There are many other genetic codes listed at bioinformatics.org which can be used as input strings. In general, DNA has four nucleotides: "A", "C", "G", and "T". Thus, instead of one qubit like in this notebook, two qubits are required to encode the nucleotides. However, the asymptotic amount of quantum bits for encoding the whole sequence of length $N$ is still in the order of $\log{N}$, which is exponentially small.
The technique of using circuit inversion to measure how close two quantum states has been used in many literature. For example, it is used for Quantum Kernel Estimation in Havlicek et al., 2018 for supervised learning. The idea of using quantum superposition to encode bistrings appeared in Quantum Fingerprinting where a quantum exponential advantage is shown for a communication task of comparing two bitstrings.
The intuition of why combining a circuit which creates a quantum state with another circuit which is the inverted circuit of creating another quantum state can be used to measure how close two quantum states is as follow.
All operations (except measurements) in quantum computers are unitary and hence, distance preserving. This means if we apply the same operation (or, circuit) to two states that are similar, the resulting states will also be similar. All those operations are also reversible, that means, if we know a circuit $C$ to create a particular quantum state $|\phi\rangle$ from the all-zero state, we can also design the circuit $C'$ that transforms back the quantum state $|\phi\rangle$ to the all-zero state. Now, if we apply $C'$ to a quantum state $|\psi\rangle$ which is similar to $|\phi\rangle$, we will obtain a quantum state which is also similar to the all-zero state. The distance of the resulting state to the all-zero state is the same as the distance between $|\phi\rangle$ and $|\psi\rangle$.

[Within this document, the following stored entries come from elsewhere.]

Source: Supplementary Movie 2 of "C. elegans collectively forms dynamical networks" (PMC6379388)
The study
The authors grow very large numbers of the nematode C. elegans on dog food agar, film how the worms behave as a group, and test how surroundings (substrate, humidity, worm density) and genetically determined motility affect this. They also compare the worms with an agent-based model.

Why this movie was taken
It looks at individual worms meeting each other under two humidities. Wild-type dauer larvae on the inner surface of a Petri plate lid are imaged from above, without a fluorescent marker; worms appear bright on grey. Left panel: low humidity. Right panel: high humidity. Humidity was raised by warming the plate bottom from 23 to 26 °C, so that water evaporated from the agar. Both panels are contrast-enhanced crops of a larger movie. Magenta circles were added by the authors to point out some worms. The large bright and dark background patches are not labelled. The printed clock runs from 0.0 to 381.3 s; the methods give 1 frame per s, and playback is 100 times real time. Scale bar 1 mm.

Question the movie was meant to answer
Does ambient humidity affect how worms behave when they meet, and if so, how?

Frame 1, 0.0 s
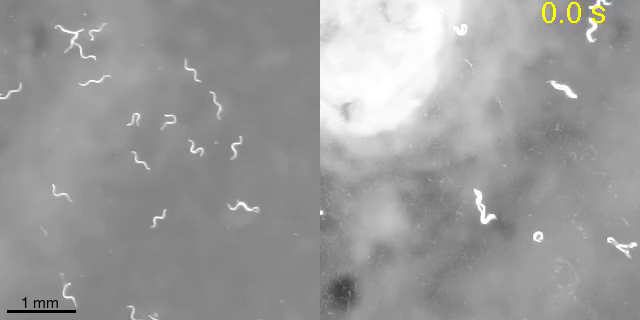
These are dauer larvae, the slender, non-feeding, stress-resistant alternative third stage of C. elegans. A dauer crawls when dorsal and ventral body-wall muscles contract alternately, sending bends along the body that push against the surface. On a lid, a thin water film probably holds each worm by surface tension and supplies that grip. When two worms touch, their menisci can merge and capillary force can pull them side by side, while their own muscles work to pull them apart. Humidity should alter the film and so could shift this balance. Active responses to touch, to chemical cues or to the warming used to raise humidity could also contribute.

At low humidity, most of the larvae, each roughly 0.4–0.5 mm long, lie singly in the S-shaped or hooked postures of crawling and turning. A few already touch: several meet in a branched group, and one thicker, looped form is probably an overlapping pair. At high humidity there are fewer, thicker objects, some probably worms lying alongside one another, plus a V-shaped form and small rings that suggest tight coiling. The panels therefore differ from the start, although contrast enhancement may exaggerate thickness. A still frame cannot show whether contacts last; that needs individual encounters followed over time.

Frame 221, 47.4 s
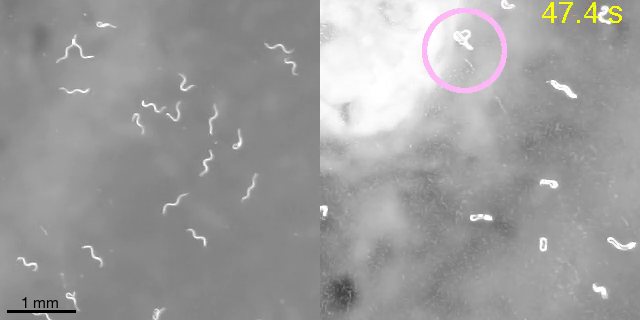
The low-humidity larvae mostly keep crawling after they touch. About half a dozen gather in a loose central cluster between about 16 and 32 s, then spread out again by 47.4 s, so their undulation is probably strong enough to break most contacts. Not all break: the branched group loses members but still holds a three-armed remnant.

At high humidity the larvae bend actively but often gain little ground. One repeatedly opens and closes its ring, and by 47.4 s a few are folded into narrow loops, probably because a thicker film lets the body stick to itself or slip; an active turning response is also possible. In the circled encounter, a second worm comes out of the bright patch and closes on the first at about 28 s, and the two remain entangled at 47.4 s. Other contacts do end: the central pair parts by 7.8 s, and one worm leaves the V-shaped group by 39.6 s. Humidity therefore does not make every contact permanent.

The separated worms still look thick, so my earlier use of thickness as a sign of pairing was unreliable.

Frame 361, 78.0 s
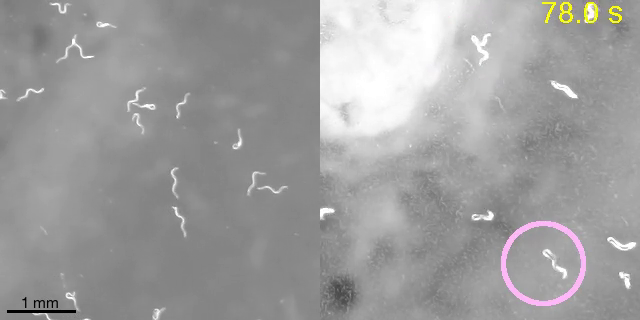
Both humidities allow worms to meet and part, but the circled high-humidity encounters last longer. At low humidity, two crawling larvae meet at 57.8 s, overlap at 63.0 s and are apart by 67.6 s, so body-wall muscle probably overcomes the weak film force within seconds. The three-armed remnant keeps the same posture throughout, so its members are probably quiescent; I should not have treated it as a failure of active worms to pull free.

At high humidity, the first circled pair keeps bending and drifts, yet is still a forked, joined form at 78.0 s, about 50 s after meeting. A third, slender larva reaches that pair at about 72.5 s, crosses it and is away by about 75 s, so the same water that holds the pair does not trap every visitor. One neighbour touches the ring-forming worm at about 57 s and is clear by about 60 s. Another larva then reaches that worm: they lie side by side at 72.8 s, then slide into an extended, still-connected form. Sliding without release fits a film that resists separation more than shear, though mutual gripping or touch responses remain possible.

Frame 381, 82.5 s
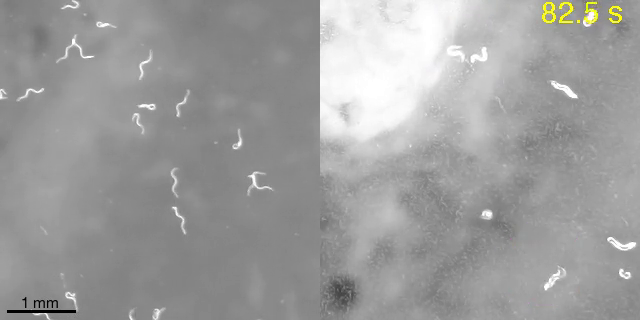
Wet contacts turn out to be reversible: at high humidity the first circled pair, the forked form near the large bright patch, stays joined until about 79.9 s and then parts. By 82.5 s the two larvae lie as separate curled bodies, after roughly 52 s together. Continued bending probably peeled them apart at a narrow contact, where less film has to be broken. The second circled pair does not release. Its members slide from end to end into a side-by-side form, fold over each other, then stretch out again still joined, which supports easy shear with hard separation.

Single larvae also contact themselves: one hooked worm winds into a compact ring by 81.9 s. Two others stay unchanged, each outlined by a pair of bright edges. They span about 0.45–0.5 mm, a whole larval length, so they are more likely straight, quiescent larvae with water along both flanks than bodies folded in half.

At low humidity, a crawling larva leaves its looped neighbour by about 80.6 s and moves off. Another pushes further across its partner and remains in contact at 82.5 s, so dry contacts are not all momentary.

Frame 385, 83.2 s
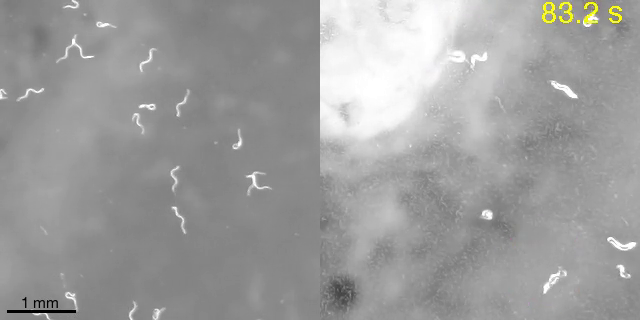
The wet pair that had just parted stays apart. Beside the large bright patch, one larva changes from an arch into a hairpin whose open ends point toward the patch, while its former partner stays folded and barely moves. The faint line between them keeps its place as the hairpin forms, so it is more likely a mark or residue on the surface than tissue still joining them. The first larva's muscles are clearly working, but in this moment the effort goes into folding its own body. A thick film that gives poor grip or holds body to body could do this; an active turn would look similar.

Elsewhere at high humidity, a small curled larva opens its coil and the second circled pair reshapes without separating. The two water-outlined larvae hold still.

At low humidity, several single larvae each advance by less than about 0.1 mm along their own body tracks, so bending there is converted into travel. The three-armed remnant is again motionless. Under a second is too short to compare contact lifetimes.

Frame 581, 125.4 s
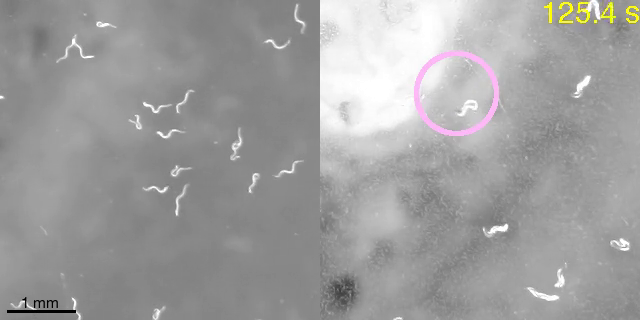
The wet larvae both break and make contacts here. By 90.3 s the second high-humidity pair has parted, about 17 s after it joined, its members staying close by, and a curled neighbour that reaches the still larva at the side at about 88 s is gone after roughly 20 s. Beside the bright patch, three larvae mingle. Two of them close on each other at about 116 s, fork, overlap and slide into alignment, while the third retreats into the patch. By 125.4 s the two lie flush as one thick, double-edged S, so a new wet pair has formed and has held for about 9 s.

The upper still larva bends and shifts after about 100 s, and the coil also opens, so water around a body does not stop it from moving.

At low humidity, a crawler touches a resting larva at about 116 s and is apart by about 124 s, and the right-hand branched contact dissolves, probably by undulation. Yet one larva joins the hooked worm by about 97 s and remains entangled. Contact lifetimes therefore overlap between humidities, and quiescent partners may prolong dry contacts.

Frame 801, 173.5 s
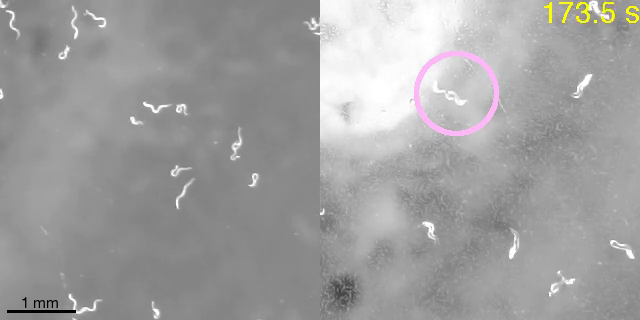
Free larvae in both panels can travel, and contact or turning is what halts many of the wet ones. At high humidity an unpaired larva, probably entering from outside the field, covers almost 0.9 mm between 165.0 and 173.5 s. That is close to the roughly 0.1 mm/s of a dry crawler leaving the central group, so my idea that wet film generally gives poor grip is weakened.

The circled pair by the bright patch twists and refolds almost in place, and draws out by 173.5 s into a chain longer than one larva, with a looped end. No other larva reaches it in this interval, so the two have been bending together without release for almost a minute. Two neighbours near the lower edge meet at about 169 s, tangle and form a cross-shaped contact.

The low-humidity larvae meanwhile become very quiet: by about 146–164 s only a small part of the group is moving. The long-motionless three-armed group then opens between about 152 and 157 s and proves to be just two larvae. Their quiescence was reversible; movement probably broke the contact. The entangled hooked group barely changes, consistent with dry contacts persisting when muscles are still.

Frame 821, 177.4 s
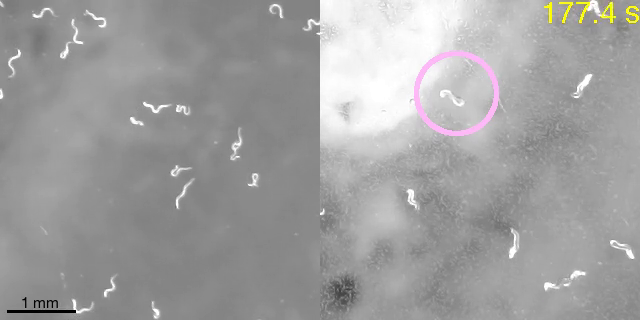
In these four seconds, dry contacts give way to crawling larvae while wet contacts slide and hold. At low humidity, one larva crawls out of a tangle at the edge of the field and moves off at roughly 0.15 mm/s, and another leaves a group near the lower edge by about 176 s. A third closes onto a small looped neighbour. Most central larvae stay still, so separation again depends on active muscle.

At high humidity, the cross-shaped contact folds, then draws out into a chain about 0.6 mm long with a narrow waist, too long for one larva and so probably two joined near their ends. The circled form collapses from a chain into a ring within about 1.3 s, then reopens as an S, consistent with two larvae sliding easily along a shared water film. The water-outlined larvae hold still.

The wet traveller still covers about 0.13 mm/s. It now shows two parallel bright edges, but it is no longer than a single larva, about 0.4 mm, and its head end stays one solid body. The edges are therefore probably the margins of the water it drags along, so a wet body need not be paired to look doubled.

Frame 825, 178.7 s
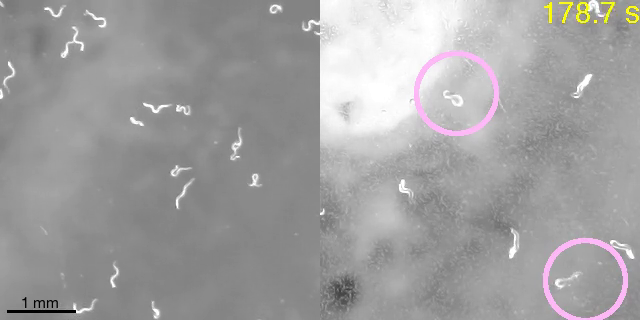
The newly circled wet pair, the former chain, contracts without separating. Within about 0.6 s it shortens from roughly 0.6 to 0.45 mm, and by 178.7 s one end has rounded into a hook. The larvae probably slid over each other while body-wall muscle folded them, with the water film resisting separation more than shear. At this shorter length, shape alone no longer proves there are two worms.

The other circled form goes from S to arch to looped ring almost in place, again bending without travelling. The lone wet traveller still covers about 0.14 mm/s with water edging its body, so a film thick enough to be visible does not halt crawling. The still larvae do not move.

At low humidity, free larvae crawl at a similar 0.14–0.18 mm/s. One in the upper-left contact slides along its partner without leaving. A lone dry larva also closes from a hook into a ring, so coiling does not require a thick film and may be an active turn.

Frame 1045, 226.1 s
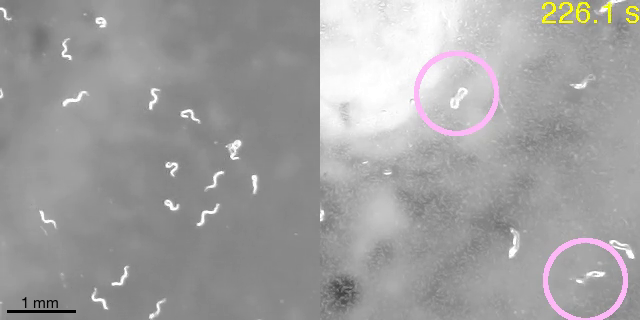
The low-humidity larvae begin to wake, and at the same time their bright outlines widen: median width rises from about 36 to 45 µm while fixed marks on the surface stay equally sharp. Water is probably collecting around them, so this panel is slowly becoming moister. The looped larva at the centre, still since about 95 s, reshapes after about 217 s and is clearly a single hooked worm at 226.1 s. The straight larva beside it, still until after 194 s, also bends. A three-larva cluster near the upper edge forms and disperses within about 16 s. A crawler touches the long-motionless tangle at about 221.6 s, slides past and is clear by 226.1 s; the tangle begins to reshape as it arrives and becomes more compact, so contact may rouse still worms.

At high humidity, larvae stay active without releasing. The lower circled form folds, extends, folds and stretches again to about 0.55 mm with a narrow middle, so two joined larvae are again more likely than one; that contact has lasted about 57 s. The pair by the bright patch stretches beyond one body length at about 217 s, then refolds into a narrow loop, still together after about 110 s. The upper still larva bends after about 210 s, while the other two stay straight.

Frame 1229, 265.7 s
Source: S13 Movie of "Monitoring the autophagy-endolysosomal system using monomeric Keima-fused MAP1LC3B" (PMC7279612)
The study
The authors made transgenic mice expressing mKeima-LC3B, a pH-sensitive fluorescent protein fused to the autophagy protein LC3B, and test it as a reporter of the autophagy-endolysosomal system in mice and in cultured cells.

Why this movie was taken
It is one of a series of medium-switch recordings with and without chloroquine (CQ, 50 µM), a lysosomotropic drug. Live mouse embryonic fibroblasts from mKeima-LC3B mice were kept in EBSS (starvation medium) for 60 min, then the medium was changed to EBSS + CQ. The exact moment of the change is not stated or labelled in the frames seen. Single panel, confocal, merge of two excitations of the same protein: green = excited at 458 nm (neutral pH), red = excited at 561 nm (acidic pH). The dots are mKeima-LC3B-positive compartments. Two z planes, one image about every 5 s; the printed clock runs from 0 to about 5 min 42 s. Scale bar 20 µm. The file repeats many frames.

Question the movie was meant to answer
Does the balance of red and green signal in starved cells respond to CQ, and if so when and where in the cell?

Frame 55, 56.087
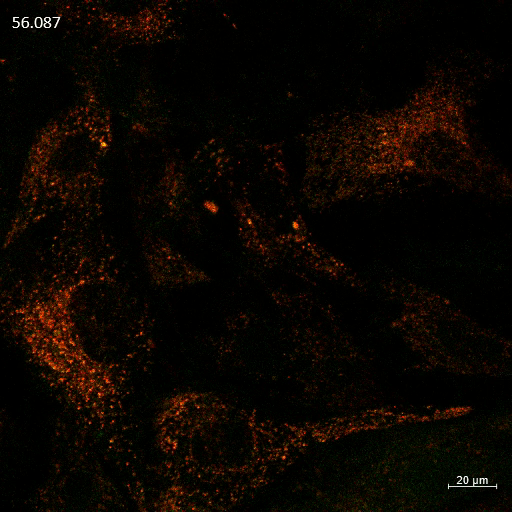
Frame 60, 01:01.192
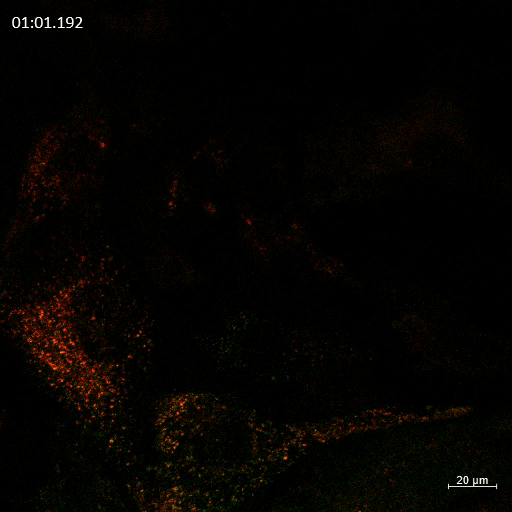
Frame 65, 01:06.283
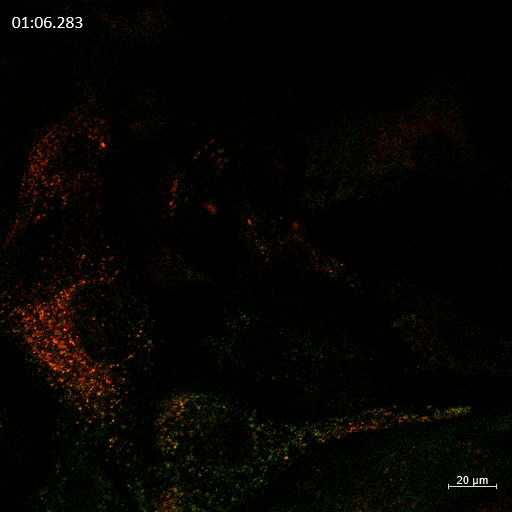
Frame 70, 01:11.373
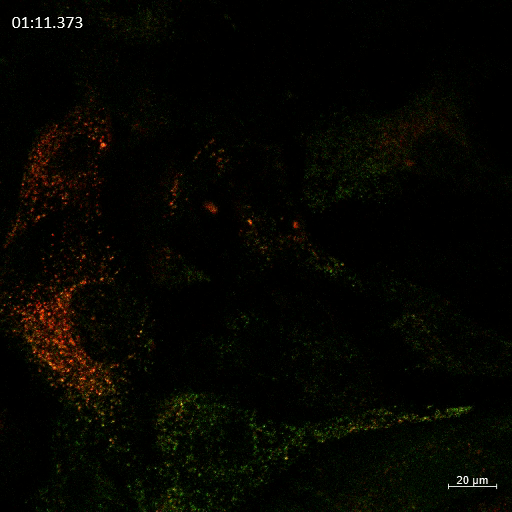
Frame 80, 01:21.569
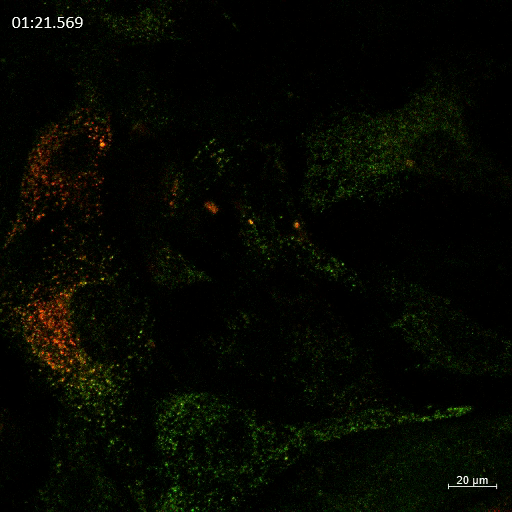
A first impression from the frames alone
Late-switching cells seem to become more purely acid-form just before they alkalinize. Seen: at baseline and at 56 s (frames 1-58) puncta in the left-hand cells carry acid-form signal with a clear neutral-form share. From 01:01 to 01:11 the same populations look more purely 561 nm-excited, and by 01:11 the left-hand cells are bright again and still purer than before. They then pass through mixed to neutral. Established: Keima's 458/561 balance follows pH reversibly, and chloroquine alone should only raise lumenal pH. Inference: either acidity overshoots briefly (a pump or counter-ion response to the exchange, or cytosolic acidification) or the weaker 458 nm signal is lost preferentially during refocusing. The notes describe a similar early acid look for fed cells in the authors' S11 movie, but do not report it here. The recovered brightness at 01:11 makes simple dimming a less complete explanation, although a chromatic focus offset could still produce it.

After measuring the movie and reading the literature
Brief redder flash before chloroquine neutralises vesicles
When starved cells receive chloroquine, dots in one of eight measured cell regions look slightly more acid for two images while the picture dims, a drug-free medium swap gives a shift of similar size, and the authors' own graph already shows the blip.

The first reader saw late-switching cells take on a larger acid-form share just before chloroquine turned them green. What could not be tested comes first: the files hold only a compressed two-colour merge, so raw ratios, z planes and focus cannot be separated, and no inhibitor was used. The cause stays untested.

Seen: in 1 of 8 regions of this movie, the upper-left cell, matched puncta rise to 1.21 [1.11-1.33] of baseline at 01:01 and 1.15 at 01:06, and are back to 0.98 by 01:11. The large left cell, the reader's main example, shows no significant rise as a whole (1.02 [0.98-1.07]); only its upper part reaches 1.09 for one image. The other six regions fall or are level at that image. A few bright central bodies look redder, but the central region as a whole falls. By 01:11 neither left-hand cell is purer than before.

The control movies matter most. In the drug-free EBSS-to-EBSS swap (S2), 4 of 7 regions shift up at the same stage, by 11-17% in the two largest cells, overlapping the main movie's rise; one region goes down. The DMEM-to-DMEM swap (S1) shifts 6-8%. S10 and S12, with chloroquine, show no clear rise. S11, fed cells into EBSS plus chloroquine, rises 30% at full brightness, so the measure can detect real acidification. I infer that the exchange, rather than the drug, produces the small shift (about 65%).

How it does so is open. I first suspected that dimming removes the weak 458 nm signal, and a simulated clip has the right size. Further measurement went against this as a full account: three S2 regions and S10 lose over 40% of brightness with the ratio unchanged, and two regions of the main movie dim with the ratio falling. Conversely, four S2 regions stay 5-9% raised after brightness recovers. A focus offset or a small real effect of fresh medium both remain. With one region of eight, low signal in a single dim cell also remains a serious rival.

The source paper already plots the transient: Fig 9D rises from about 1.4 to about 1.7 before falling to 0.6, over four fields. The text does not comment on it there but names the same shape in Fig 9B a rapid transient acidification, and the authors told reviewers that exchange fluctuations might be laser deflection. Fig 9D's larger size and S10 and S12's lack of a rise count against a single exchange artefact, so I leave 8% for a real extra overshoot. Searches found none described elsewhere.

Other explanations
1. Optical only (about 35%, within the best explanation). For: timing with dimming. Against: points (b) and (c).
2. Real brief acidification by fresh EBSS, no drug needed (about 30%, within the best explanation). For: S2 residual at restored brightness; EBSS acidifies fed cells in seconds (S11; S5 Fig; Fig 8C). Against: cells had 60 min in EBSS; S1 in DMEM also shifts.
3. Chloroquine-specific overshoot (about 10%). For: Fig 9D larger than S2. Against: 7 of 8 regions in this movie show no rise at frame 60, and S10 and S12 show none; but a short event could be missed at 5 s sampling where drug arrives early.
4. One dim cell, not a general event: low-signal bias or a changed optical section (about 25%). For: 1 of 8 regions, brightness 0.37. Against: the interval excludes 1 at two images, and Fig 9D shows a rise in 4 fields.
Bleaching, repeated frames and saturation rejected as sole cause: baseline flat for 45 s, duplicates removed, under 0.02% of pixels saturated.

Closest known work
PMC7279612 (source, opened): nearest. Same reporter, same condition, transient plotted in Fig 9D. Left over here: only the per-region breakdown (1 of 8) and the finding that the no-drug control also shifts; neither is a new biological result.
PMC9819001 (opened, passages): glutamine-derived ammonium raises lysosomal pH, and its removal acidifies lysosomes, also in MEFs; relevant to DMEM to EBSS, not to chloroquine or an EBSS-EBSS swap.
PMC8205096 (opened, passages): ratiometric lysosomal pH probe; chloroquine measured after 5 h; no second-scale transient in the passages read.
PMC9385660 (abstract only): mTORC1 control of V-ATPase assembly.
Five searches returned no title or opening describing acid overshoot before chloroquine alkalinisation.

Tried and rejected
Whole-field ratio: hides the local rise. Re-detected puncta: central bodies went 2.4 to 3.1 but the count fell 147-148 to 37; position-matched, the region falls to 0.73, so that rise is selection. Preferential loss of dim 458 nm signal as a full account: contradicted by dimmed regions with unchanged or lower ratio. Brightness-binned comparison: bins chosen on the same noisy frame are biased, so not decisive. Positive control: S11 gives 1.17 to 1.54 at full brightness. A check returned nothing and was rerun as a check. Raw channels and z planes unavailable.

We can notice that the similarity of two different quantum states can be very close to zero, and thus making difficult to find the discrepancies. However, we can use encoding techniques, such as, by employing repetition code, to guarantee that different quantum states are separated far enough. In general, we can exploit error correcting codes, such as, Justesen code, or locality-sensitive hashing to encode bitstrings efficiently.